(EXERCISE INSTRUCTIONS): Copy the records below exactly, starting at the line that contains "The cell shifts" and ending at the line that contains "The cell draws"; leave out any pictures.

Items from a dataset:
========================================

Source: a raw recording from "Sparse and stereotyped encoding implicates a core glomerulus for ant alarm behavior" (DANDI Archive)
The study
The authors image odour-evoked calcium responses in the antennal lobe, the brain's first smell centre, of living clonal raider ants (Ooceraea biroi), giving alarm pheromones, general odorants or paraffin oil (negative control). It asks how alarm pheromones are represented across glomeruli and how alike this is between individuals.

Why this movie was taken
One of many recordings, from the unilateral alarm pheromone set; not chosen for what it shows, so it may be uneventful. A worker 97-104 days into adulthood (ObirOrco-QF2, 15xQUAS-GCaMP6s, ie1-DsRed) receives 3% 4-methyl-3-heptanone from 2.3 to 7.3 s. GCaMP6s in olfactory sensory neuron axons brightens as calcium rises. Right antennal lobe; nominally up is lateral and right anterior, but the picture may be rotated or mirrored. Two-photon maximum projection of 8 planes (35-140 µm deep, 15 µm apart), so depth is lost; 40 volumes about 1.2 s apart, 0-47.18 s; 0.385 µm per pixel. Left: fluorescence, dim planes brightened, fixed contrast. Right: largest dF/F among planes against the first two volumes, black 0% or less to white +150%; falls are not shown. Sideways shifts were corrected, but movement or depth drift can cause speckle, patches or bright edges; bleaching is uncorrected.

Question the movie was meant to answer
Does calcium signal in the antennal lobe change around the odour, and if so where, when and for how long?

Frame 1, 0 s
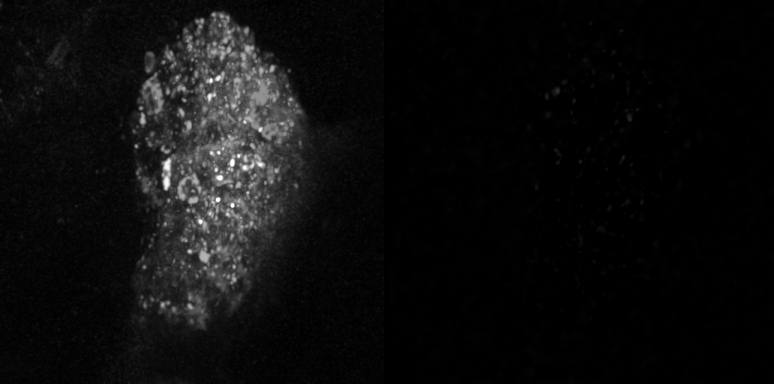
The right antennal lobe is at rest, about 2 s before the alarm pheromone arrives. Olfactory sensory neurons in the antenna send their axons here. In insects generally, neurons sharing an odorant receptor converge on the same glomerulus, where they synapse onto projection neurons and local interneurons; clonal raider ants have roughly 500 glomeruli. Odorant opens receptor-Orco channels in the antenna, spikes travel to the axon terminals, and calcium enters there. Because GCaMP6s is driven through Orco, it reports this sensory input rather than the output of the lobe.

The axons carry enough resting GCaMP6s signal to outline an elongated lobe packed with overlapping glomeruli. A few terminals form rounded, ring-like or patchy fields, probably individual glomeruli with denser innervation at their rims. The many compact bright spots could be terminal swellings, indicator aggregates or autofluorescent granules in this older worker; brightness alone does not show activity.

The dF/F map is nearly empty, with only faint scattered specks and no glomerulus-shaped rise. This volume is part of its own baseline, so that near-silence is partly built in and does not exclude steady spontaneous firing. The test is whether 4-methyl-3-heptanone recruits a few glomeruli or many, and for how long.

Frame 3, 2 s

========================================

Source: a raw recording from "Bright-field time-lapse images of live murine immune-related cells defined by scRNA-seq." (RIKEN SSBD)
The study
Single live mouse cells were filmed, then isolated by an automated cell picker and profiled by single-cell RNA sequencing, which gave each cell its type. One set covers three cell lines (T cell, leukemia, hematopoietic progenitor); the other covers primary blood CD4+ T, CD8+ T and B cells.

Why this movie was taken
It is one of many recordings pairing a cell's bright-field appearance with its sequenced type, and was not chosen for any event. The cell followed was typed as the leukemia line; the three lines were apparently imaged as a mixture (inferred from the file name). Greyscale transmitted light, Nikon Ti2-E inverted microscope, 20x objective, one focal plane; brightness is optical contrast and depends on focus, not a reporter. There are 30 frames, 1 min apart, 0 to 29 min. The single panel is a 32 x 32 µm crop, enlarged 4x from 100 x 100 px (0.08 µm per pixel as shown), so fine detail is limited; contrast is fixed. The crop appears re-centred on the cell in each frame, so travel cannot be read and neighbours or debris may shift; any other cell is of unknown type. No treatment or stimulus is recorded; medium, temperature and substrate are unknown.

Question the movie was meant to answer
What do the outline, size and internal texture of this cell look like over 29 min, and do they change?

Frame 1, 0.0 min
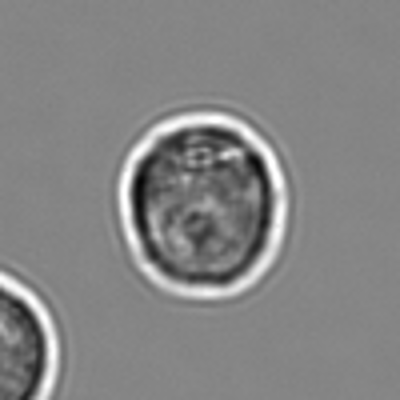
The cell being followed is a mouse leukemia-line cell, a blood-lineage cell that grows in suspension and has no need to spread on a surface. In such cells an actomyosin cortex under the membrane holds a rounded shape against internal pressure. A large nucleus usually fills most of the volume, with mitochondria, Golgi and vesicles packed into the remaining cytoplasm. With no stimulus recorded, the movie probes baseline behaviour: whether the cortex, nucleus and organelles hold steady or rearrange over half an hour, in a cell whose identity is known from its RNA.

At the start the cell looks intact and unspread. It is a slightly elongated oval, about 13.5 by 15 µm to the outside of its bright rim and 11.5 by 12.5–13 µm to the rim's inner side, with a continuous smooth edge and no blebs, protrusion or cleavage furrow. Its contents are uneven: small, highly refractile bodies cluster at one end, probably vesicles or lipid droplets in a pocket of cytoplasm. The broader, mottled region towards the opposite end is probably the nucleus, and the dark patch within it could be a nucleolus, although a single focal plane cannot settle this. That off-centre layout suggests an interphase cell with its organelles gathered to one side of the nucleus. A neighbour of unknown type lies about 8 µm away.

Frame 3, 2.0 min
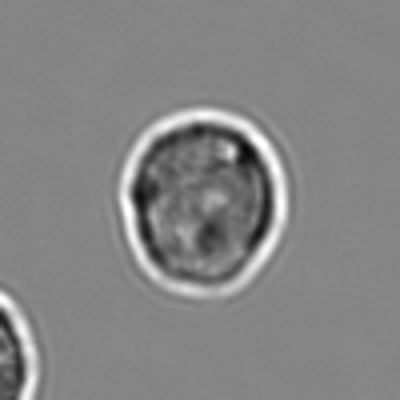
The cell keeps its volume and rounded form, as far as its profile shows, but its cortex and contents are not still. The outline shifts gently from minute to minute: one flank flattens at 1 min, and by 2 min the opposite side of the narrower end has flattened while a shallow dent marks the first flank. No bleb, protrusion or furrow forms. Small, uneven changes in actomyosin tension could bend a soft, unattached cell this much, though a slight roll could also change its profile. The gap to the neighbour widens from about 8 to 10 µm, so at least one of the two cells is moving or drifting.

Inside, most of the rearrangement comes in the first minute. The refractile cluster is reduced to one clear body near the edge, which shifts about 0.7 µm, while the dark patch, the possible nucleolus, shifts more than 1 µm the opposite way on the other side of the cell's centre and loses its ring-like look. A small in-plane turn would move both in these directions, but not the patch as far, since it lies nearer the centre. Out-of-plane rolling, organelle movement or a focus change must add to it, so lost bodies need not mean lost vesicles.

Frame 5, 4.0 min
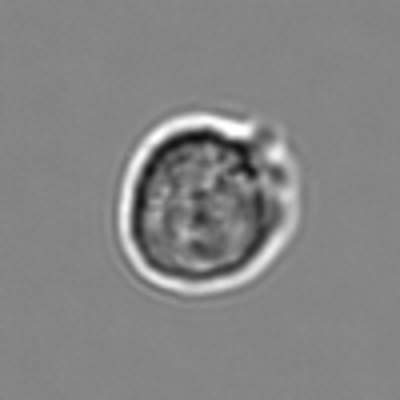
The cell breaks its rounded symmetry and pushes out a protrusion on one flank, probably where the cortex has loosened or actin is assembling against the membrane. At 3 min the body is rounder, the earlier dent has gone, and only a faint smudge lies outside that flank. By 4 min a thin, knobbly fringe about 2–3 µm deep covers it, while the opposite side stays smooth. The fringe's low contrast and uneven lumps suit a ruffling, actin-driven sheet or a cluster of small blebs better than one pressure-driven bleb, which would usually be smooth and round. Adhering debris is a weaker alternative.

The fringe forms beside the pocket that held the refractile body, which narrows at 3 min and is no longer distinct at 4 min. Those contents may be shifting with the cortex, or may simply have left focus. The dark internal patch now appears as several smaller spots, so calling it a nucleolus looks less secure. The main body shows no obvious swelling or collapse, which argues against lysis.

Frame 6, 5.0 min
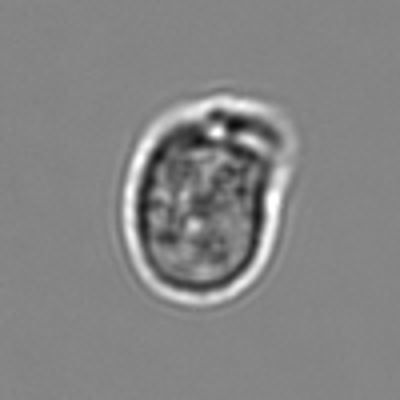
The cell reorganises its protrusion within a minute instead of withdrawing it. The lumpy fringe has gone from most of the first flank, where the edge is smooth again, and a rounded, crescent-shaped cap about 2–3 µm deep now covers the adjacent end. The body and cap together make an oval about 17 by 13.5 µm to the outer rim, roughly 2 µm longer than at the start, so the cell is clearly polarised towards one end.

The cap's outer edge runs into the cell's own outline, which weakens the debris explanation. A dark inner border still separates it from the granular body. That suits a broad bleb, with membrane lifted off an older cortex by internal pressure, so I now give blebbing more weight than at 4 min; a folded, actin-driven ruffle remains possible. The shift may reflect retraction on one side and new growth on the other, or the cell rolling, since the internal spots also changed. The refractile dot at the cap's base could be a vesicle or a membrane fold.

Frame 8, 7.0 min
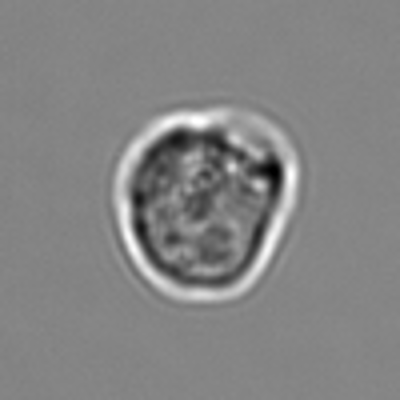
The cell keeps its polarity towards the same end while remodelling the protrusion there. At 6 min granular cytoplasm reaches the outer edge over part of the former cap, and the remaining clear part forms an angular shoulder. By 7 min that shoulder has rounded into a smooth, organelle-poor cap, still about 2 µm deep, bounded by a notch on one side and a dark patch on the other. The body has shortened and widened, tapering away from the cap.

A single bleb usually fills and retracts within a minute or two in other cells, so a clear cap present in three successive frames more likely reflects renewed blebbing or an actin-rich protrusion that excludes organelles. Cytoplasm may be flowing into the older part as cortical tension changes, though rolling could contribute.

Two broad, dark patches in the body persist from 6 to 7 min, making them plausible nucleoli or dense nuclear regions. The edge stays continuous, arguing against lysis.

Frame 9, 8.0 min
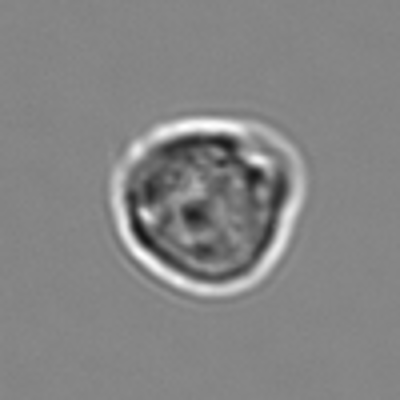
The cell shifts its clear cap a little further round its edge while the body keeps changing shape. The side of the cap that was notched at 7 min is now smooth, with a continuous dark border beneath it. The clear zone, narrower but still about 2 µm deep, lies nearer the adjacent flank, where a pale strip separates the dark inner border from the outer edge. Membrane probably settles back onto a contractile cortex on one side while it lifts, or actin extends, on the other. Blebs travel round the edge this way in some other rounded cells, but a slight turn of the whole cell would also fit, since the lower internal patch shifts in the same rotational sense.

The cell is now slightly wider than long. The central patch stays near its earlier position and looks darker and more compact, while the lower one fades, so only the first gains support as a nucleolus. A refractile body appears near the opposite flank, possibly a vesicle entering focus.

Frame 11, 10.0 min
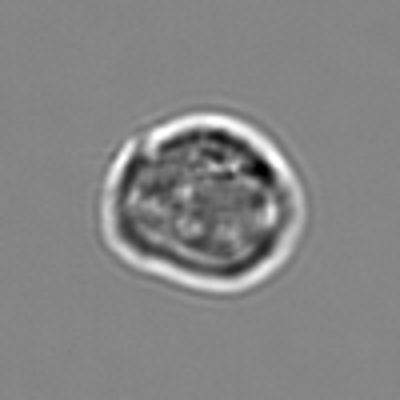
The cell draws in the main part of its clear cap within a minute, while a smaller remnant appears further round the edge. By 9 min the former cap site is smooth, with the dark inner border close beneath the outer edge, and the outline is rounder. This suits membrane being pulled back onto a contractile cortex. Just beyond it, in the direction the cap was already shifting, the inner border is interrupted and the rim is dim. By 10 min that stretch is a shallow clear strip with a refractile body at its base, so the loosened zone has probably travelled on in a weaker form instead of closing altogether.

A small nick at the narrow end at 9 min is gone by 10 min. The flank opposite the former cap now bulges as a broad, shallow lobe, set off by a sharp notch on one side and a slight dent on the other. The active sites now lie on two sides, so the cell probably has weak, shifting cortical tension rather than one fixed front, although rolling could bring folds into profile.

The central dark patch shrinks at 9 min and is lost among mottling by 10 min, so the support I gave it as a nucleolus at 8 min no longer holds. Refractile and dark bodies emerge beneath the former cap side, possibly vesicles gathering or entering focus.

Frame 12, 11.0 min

========================================

(EXPECTED ANSWER):
The cell shifts its clear cap a little further round its edge while the body keeps changing shape. The side of the cap that was notched at 7 min is now smooth, with a continuous dark border beneath it. The clear zone, narrower but still about 2 µm deep, lies nearer the adjacent flank, where a pale strip separates the dark inner border from the outer edge. Membrane probably settles back onto a contractile cortex on one side while it lifts, or actin extends, on the other. Blebs travel round the edge this way in some other rounded cells, but a slight turn of the whole cell would also fit, since the lower internal patch shifts in the same rotational sense.

The cell is now slightly wider than long. The central patch stays near its earlier position and looks darker and more compact, while the lower one fades, so only the first gains support as a nucleolus. A refractile body appears near the opposite flank, possibly a vesicle entering focus.

Frame 11, 10.0 min
The cell draws in the main part of its clear cap within a minute, while a smaller remnant appears further round the edge. By 9 min the former cap site is smooth, with the dark inner border close beneath the outer edge, and the outline is rounder. This suits membrane being pulled back onto a contractile cortex. Just beyond it, in the direction the cap was already shifting, the inner border is interrupted and the rim is dim. By 10 min that stretch is a shallow clear strip with a refractile body at its base, so the loosened zone has probably travelled on in a weaker form instead of closing altogether.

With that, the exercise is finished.